Die rotzigen und oft genug einfach unsinnigen Dialoge helfen auch nicht gerade.

So daneben die Story und die schauspielerischen Leistungen auch sind, zumindest wird sie Sache nicht langweilig. Die Handlung schreitet rasch voran, schüttet den Zuschauer mit Twists zu und zumindest ein gewisses „WTF?“-Gefühl hält einen bei Laune (je mehr, je länger der Film dauert). Etwas gewöhnungsbedürftig ist allerdings die hiesige Angewohnheit, den Filmapparat öfters mal schräg in die Gegend zu stellen, was (besonders in Verbindung mit kurzen Kamerafahrten und Zooms) zwar ein hübsches Gefühl von Unbehagen und Desorientierung verursacht (was ja durchaus zur Handlung passt), aber alles in allem halt doch etwas zu viel des Guten ist. Man kann auch übertreiben. (Uneingeschränkt wunderbar fand ich aber den kurzen Zoom auf Kesslers Gesicht, als der seinen Unterling bedroht.) Ein paar Pyroeffekte und Verfolgungsjagden (eine gar mit dem Helikopter) gibt’s auch, ganz nett, aber nichts Aussergewöhnliches.

So richtig im Gedächtnis bleibt einem schlussendlich die Nuttenparade im Rotlichtviertel Berlins: Nackte Brüste, Kerle in Dessous und Orgien allüberall, dazu eine versuchte Entführung, bei der schräge Kamera, Schattenspiele und Tempo zusammenkommen und die rasanteste Sequenz des Filmes bilden. Der singuläre und durchgeknallte Höhepunkt des Filmes, an den der Rest leider nicht anschliessen kann.

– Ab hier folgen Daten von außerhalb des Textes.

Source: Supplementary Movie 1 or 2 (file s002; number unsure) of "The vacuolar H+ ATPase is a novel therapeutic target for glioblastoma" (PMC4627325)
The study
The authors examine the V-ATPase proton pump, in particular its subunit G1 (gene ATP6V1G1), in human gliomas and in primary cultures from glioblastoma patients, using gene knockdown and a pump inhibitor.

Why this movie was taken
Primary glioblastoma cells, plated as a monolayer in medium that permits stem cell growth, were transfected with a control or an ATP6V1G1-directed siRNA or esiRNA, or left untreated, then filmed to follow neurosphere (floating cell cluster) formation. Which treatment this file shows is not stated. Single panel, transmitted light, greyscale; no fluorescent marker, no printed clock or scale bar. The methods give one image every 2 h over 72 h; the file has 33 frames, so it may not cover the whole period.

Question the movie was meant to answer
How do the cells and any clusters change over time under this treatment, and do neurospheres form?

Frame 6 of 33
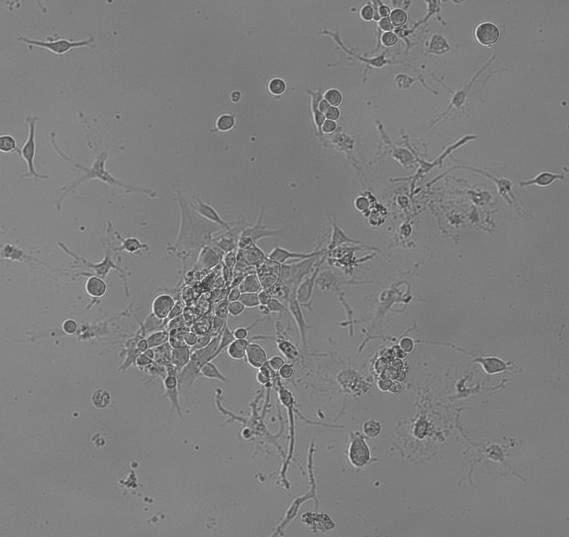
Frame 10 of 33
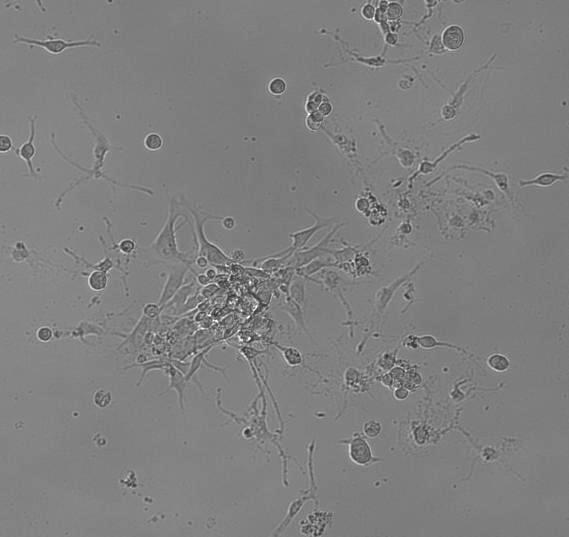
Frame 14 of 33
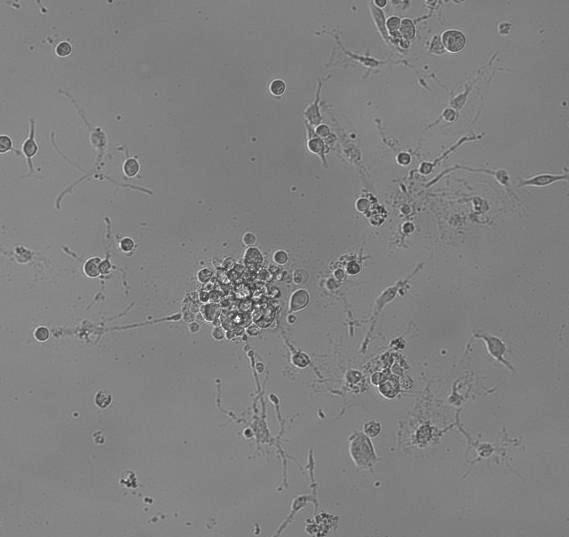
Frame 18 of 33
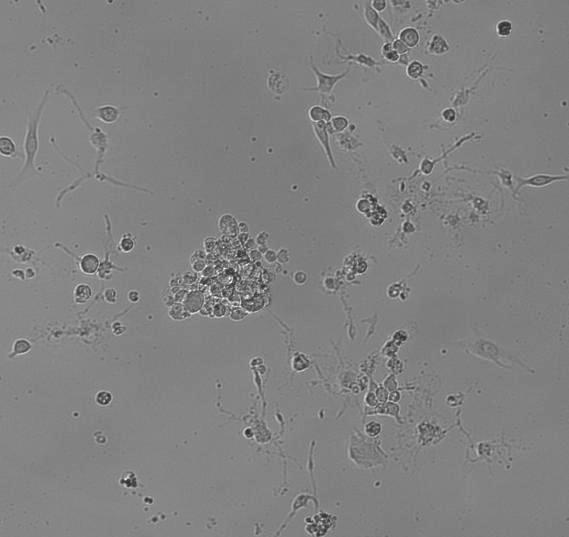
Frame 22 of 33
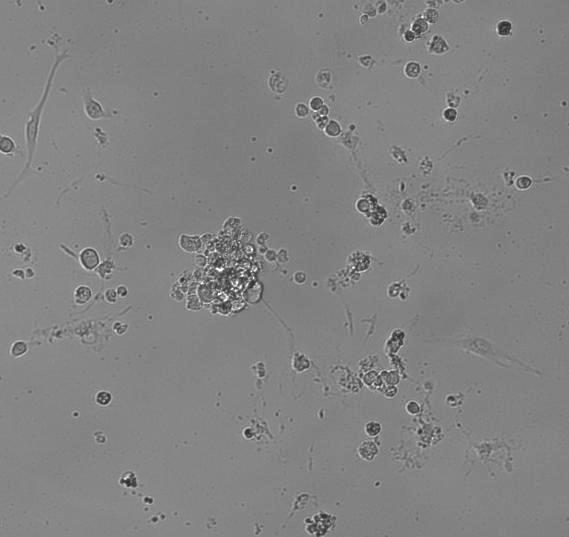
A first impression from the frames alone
Abrupt collapse of the mound coincides with rounding of a distant, unconnected bipolar cell. Seen: in frame 12 the mound still has broad spread cells on most sides. By frame 13 nearly all are gone, the mass is a compact ball, and only the upper-right bridge and a few thin tethers remain. In the same interval the far upper-left bipolar cell, spindle-shaped through about frames 3-12, becomes a small round body. No visible process links the two. The flat cell at right stays spread, so the response is not universal. Inference: this is either a contractility-over-adhesion threshold inside the mound with a chance coincidence elsewhere, or a field-wide trigger (medium handling, temperature, pH, a diffusible signal) acting on cells with different adhesion strength. The notes treat the collapse as purely local and mention the distant rounding only in passing.

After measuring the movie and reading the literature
Tumour-cell colony balls up suddenly; distant rounding coincidental
One spread colony of patient brain-tumour cells pulls into a compact ball within a single filming interval (nominally 2 h), but only 1 of 20 checked cells or cell groups outside it rounds up fully at the same time, so a trigger shared across the field is not supported.

What was not testable comes first. There is no force, myosin or adhesion readout, no acquisition log, and only one image per interval, nominally 2 h. A contractility threshold and the order of the two events are therefore untested.

The colony does collapse abruptly, once, in 1 of 3 movies. Its textured footprint shows no downward trend over frames 1 to 12, then loses 38.6% in one interval; the next largest drop is 6.7%. Flat cells border most of it in frame 12; frame 13 shows a ball held by an upper-right bridge and threads, and the bridge is gone at 14. No drift, brightness jump or splice explains it. Two cruder measures, frame difference and dense-core area, do not show a peak, because the colony is busy throughout and the ball is smaller.

The distant rounding is also real: the upper-left bipolar cell is bipolar to frame 12 and round in 13 to 15. It was already moving one interval earlier.

A shared trigger is poorly supported. Of 20 cells or cell groups I checked outside the colony, 1 rounds fully at 12 to 13, 1 partly compacts, 1 lengthens and 17 show no clear change, though some of these look degenerate. The partly compacting flat cell speaks mildly for a shared trigger; it had begun shrinking earlier and spreads again by frame 15. A small cluster that had balled up at frames 10 to 11 is re-spreading through 12 to 15. To frame 24, isolated cells round or lose processes in 5 of the other 22 intervals, by unblinded eye count, so one such coincidence has about a 1 in 4 chance. Several cells change over frames 18 to 20 without any collapse.

The best account, about 85%, is a local collective retraction plus coincidence. Cell death may contribute: many cells become granular later.

The paper's passages and Figure 4A report sphere counts and endpoints, not this event; Figure 3 and the supplement captions do not show it. Figure 4A's top T0 panel looks like frame 1 and is labelled V1G1 siRNA, yet that row shows the compact cluster, opposite to the bar chart. Treatment should not be used to interpret the collapse.

The nearest paper opened describes mesenchymal stem cells retracting gradually from an ordinary dish into spheres. What remains is the abruptness in one glioblastoma colony. Filming many colonies every 2 to 5 minutes would test it.

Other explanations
1. Field-wide trigger (handling, temperature, pH, diffusible signal): about 8%. For: same interval; 1 further cell of 20 partly compacts. Against: 17 of 20 show no clear change, one lengthens, a small cluster re-spreads, no shift or brightness jump. A weak trigger acting only on poorly attached cells is not excluded.
2. Hidden link from mound to the bipolar cell: about 3%. Against: the vertical bipolar cell and the tripod, both nearer the mound, do not round; the tripod looks degenerate, so it counts for little.
3. Cell death driving or aiding the mound's retraction: 20-30%, overlapping with the best explanation. For: many cells become granular remnants, the ball later hardly moves, and the paper reports apoptosis after knockdown in neurospheres. Against: no death marker here; treatment uncertain.
4. Splice, drift or focus artefact: under 2%.
5. Mitotic rounding of the bipolar cell: possible, no daughter pair seen in frames 13-16.

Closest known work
PMC7081039 (passages opened), nearest: human mesenchymal stem cells in serum-free medium on ordinary dishes attach, form a net, gradually retract pseudopodia, aggregate into spheres and detach, recorded live. Same: a spread connected network becomes a ball on an adhesive dish. Different: cell type; described as gradual. Left as new: the one-interval abruptness in 1 glioblastoma colony.
PMC9977464 (passages opened): collective detachment of ovarian cancer cells into spheroids; different tumour and gel model, no single-step collapse in passages read.
PMC5325344 (passages opened): patient glioblastoma cultures switch reversibly between adherent and sphere forms; no live timing in passages read.
PMC6815607 (abstract; a check returned only references): loosely attached MSCs migrate to form spheroids.
PMC11908352 and PMC11285874 (search abstracts only): tissue wetting and aggregate spreading, the reverse process.

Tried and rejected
Largest-object segmentation: merged tethers and neighbours and hit the window edge; a fixed-window footprint was used instead. Whole-field mean change: shows no peak at 12->13, and mound-area frame difference is also ordinary there (7.23, against 7.22 the interval before), since the mound is busy throughout; the collapse shows only in footprint. Dense-core area falls with the collapse (14,588 to 10,387 px above 14) rather than rising, so simple piling-up is not captured by that measure. p90 radius rises at 13 (132 to 146 px) because the window then weights tethers and neighbours, so it is not usable after the collapse. Regional ratios: blind to one rounding cell. Figure files are not in the sandbox, so Figure 4A was matched by eye. A literature search on V-ATPase and detachment found no direct match.

Unvergesslich auch der Score von Syrewicz („The Lair of the White Worm“, „Extreme Ops“), allerdings nur aufgrund seiner Qualitäten als Folterinstrument: Ich hab selten ein derart abscheuliches Synthie-Gedudel wie hier gehört. Aber, zugegeben, teils bringt der Herr Komponist auch erträgliche bis ganz nette, witzige (vor allem in Verbindung mit Marschmusik-Anleihen) Töne zustande.

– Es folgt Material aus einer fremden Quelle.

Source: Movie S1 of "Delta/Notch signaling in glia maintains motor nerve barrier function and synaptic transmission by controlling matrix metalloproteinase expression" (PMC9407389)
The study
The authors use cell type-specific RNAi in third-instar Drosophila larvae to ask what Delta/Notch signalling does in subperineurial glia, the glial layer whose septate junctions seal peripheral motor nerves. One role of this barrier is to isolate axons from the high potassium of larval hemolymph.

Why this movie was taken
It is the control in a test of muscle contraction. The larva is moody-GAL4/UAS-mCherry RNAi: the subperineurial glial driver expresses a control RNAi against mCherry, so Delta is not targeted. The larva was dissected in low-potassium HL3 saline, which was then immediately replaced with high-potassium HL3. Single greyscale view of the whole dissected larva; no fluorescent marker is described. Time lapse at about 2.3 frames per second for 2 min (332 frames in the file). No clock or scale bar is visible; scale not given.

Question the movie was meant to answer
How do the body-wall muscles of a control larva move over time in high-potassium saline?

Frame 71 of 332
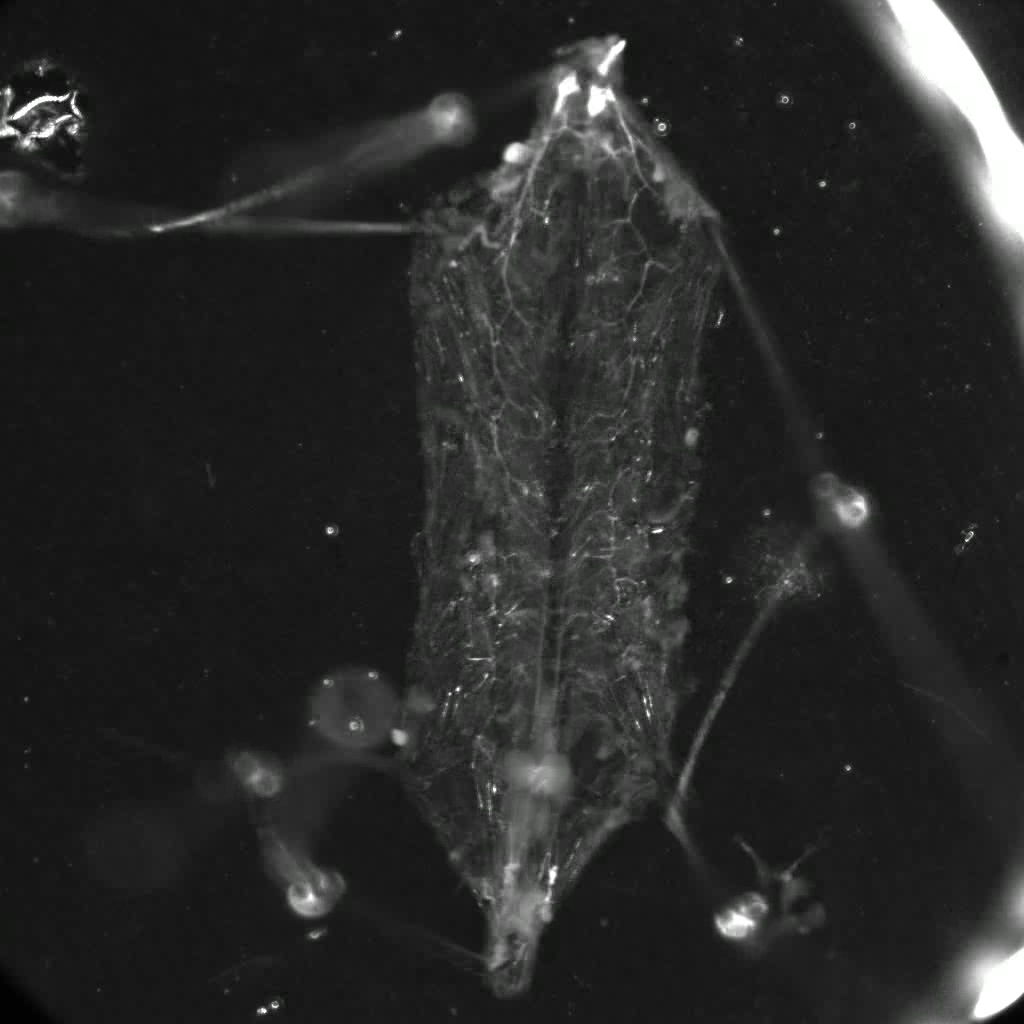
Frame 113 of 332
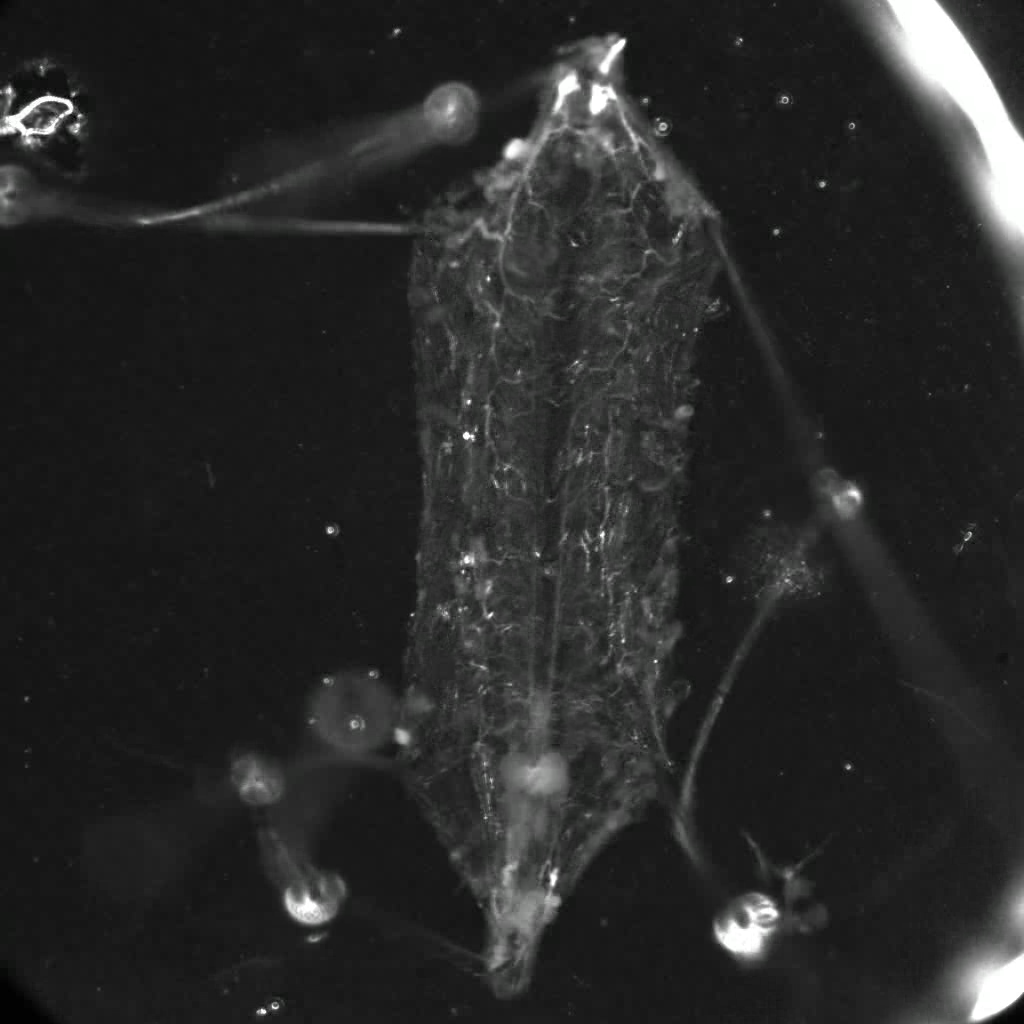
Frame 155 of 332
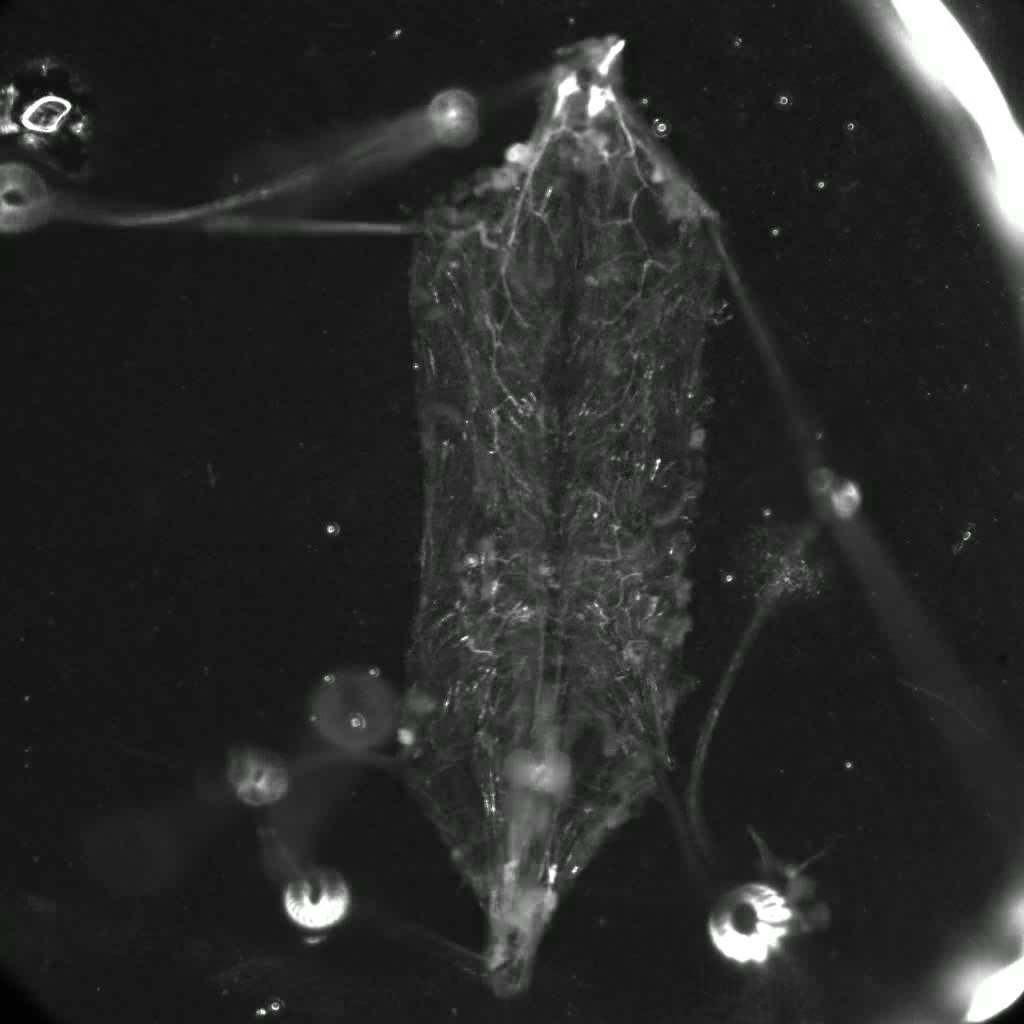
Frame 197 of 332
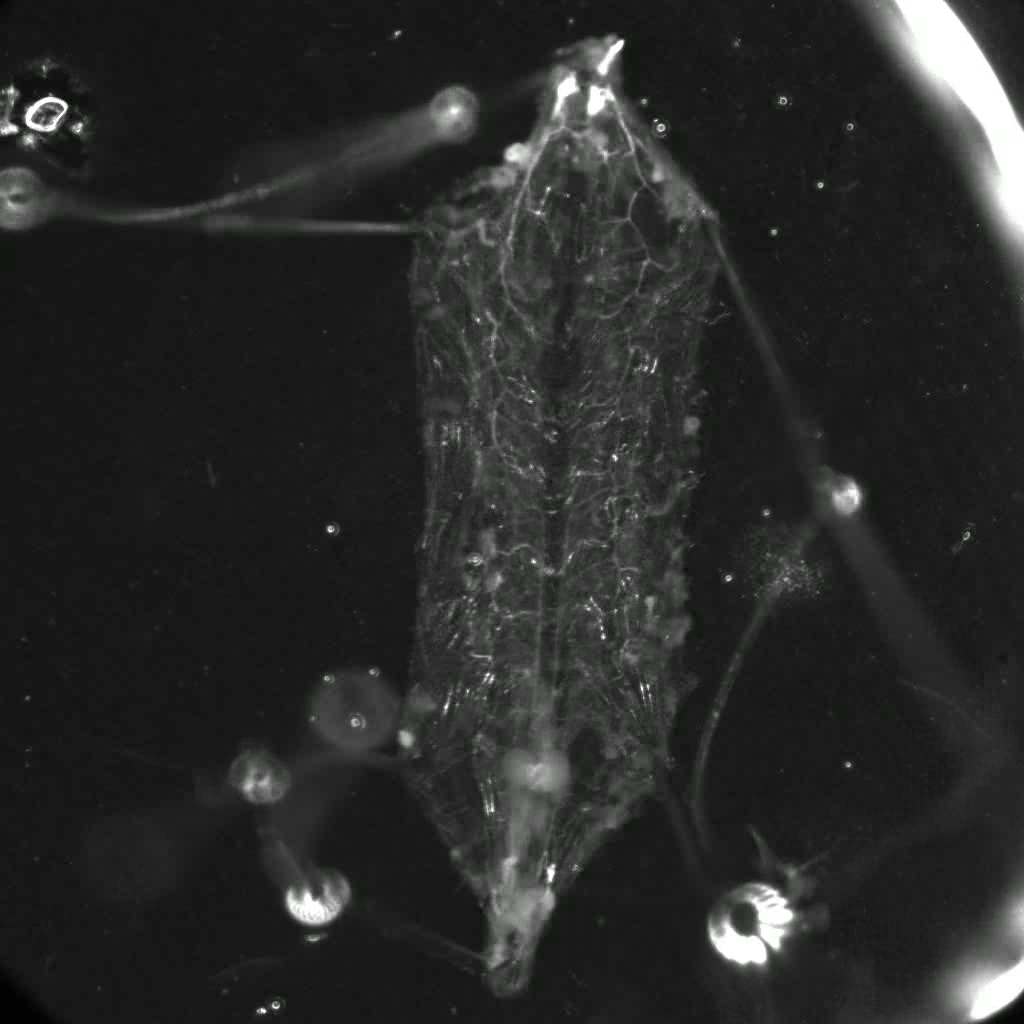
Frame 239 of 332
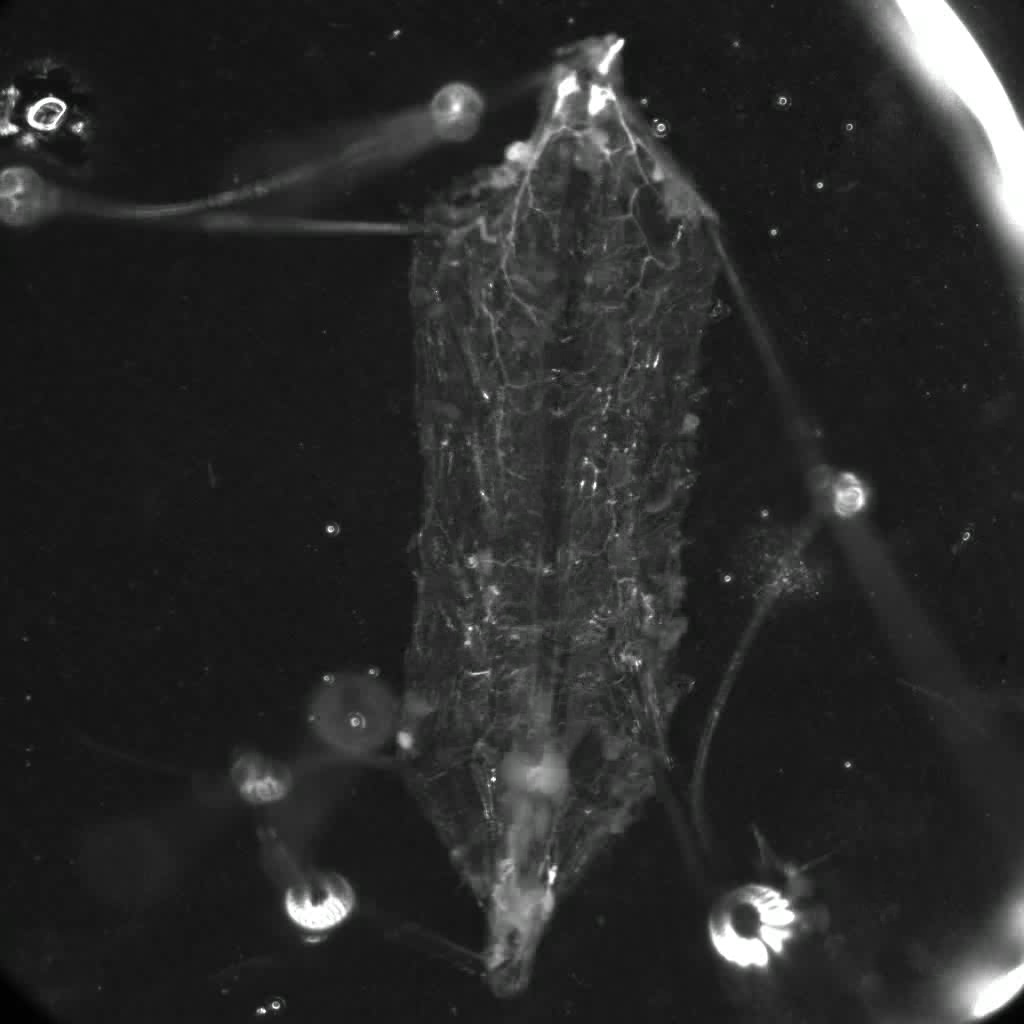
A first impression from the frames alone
The wave rhythm slows and pauses before fast, out-of-step twitching begins. Seen: successive shortening episodes begin near frames 58, 78, 95 and 137, so the last gap is about twice the earlier ones. Near-stillness follows from about frame 168, then from about frame 204 the mid-trunk wall reverses every 1-3 s with the sides out of step. Inference: this order could mean the central wave generator weakens first, and later twitches come from another source such as slowly depolarised axons or motor terminals. A spontaneous switch of motor programme is an equal alternative. Four intervals in one larva cannot establish a trend.

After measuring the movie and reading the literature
One larva's two sides stop moving together
In one opened fly larva in potassium-rich saline, the two sides of the middle body wall moved together in 18 of 24 early movements but only 6 of 21 later ones, after a near-still spell of about 8 seconds; no slowing came first, two other larvae did not do this, and the cause is untested.

No nerve was recorded, there is no low-potassium movie and no second movie of this genotype, so every statement about cause here is untested.

The larva is opened and pinned, tail up; brain lobes and cord remain in place. High-potassium saline arrives at frames 25-27. The first reader saw waves slowing, a pause, then fast twitching with the sides out of step, and suggested that the central wave generator fails before peripheral firing starts.

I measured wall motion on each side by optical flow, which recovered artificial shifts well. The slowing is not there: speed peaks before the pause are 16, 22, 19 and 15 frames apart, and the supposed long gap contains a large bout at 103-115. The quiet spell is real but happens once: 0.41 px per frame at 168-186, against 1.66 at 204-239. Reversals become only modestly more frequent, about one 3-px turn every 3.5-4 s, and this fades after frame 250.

Fazit: „Der 4 ½ Billionen Dollar-Vertrag“ (Argh!) ist ein durchwachsenes Werk. Wirklich gut ist er auf keinen Fall, so *richtig* abgrundtief schlecht ist er aber auch nicht. (Zumindest zu Beginn und auch danach langweilt man sich wenigstens nicht gross.) Er kommt bis zu einem gewissen Grade durchaus als Trash durch (das miserable Schauspiel, der Klein-Mäxchen-Plan der Bösewichter, die schrägen Szenen im übertragenen und wortwörtlichen Sinne), bleibt schlussendlich aber einfach zu blah, um eine Trashgranate zu sein. Kann man sich mal ansehen, aber ein must see für Trashologen ist der Streifen nicht. (Dann schon eher „The Prophecy“.)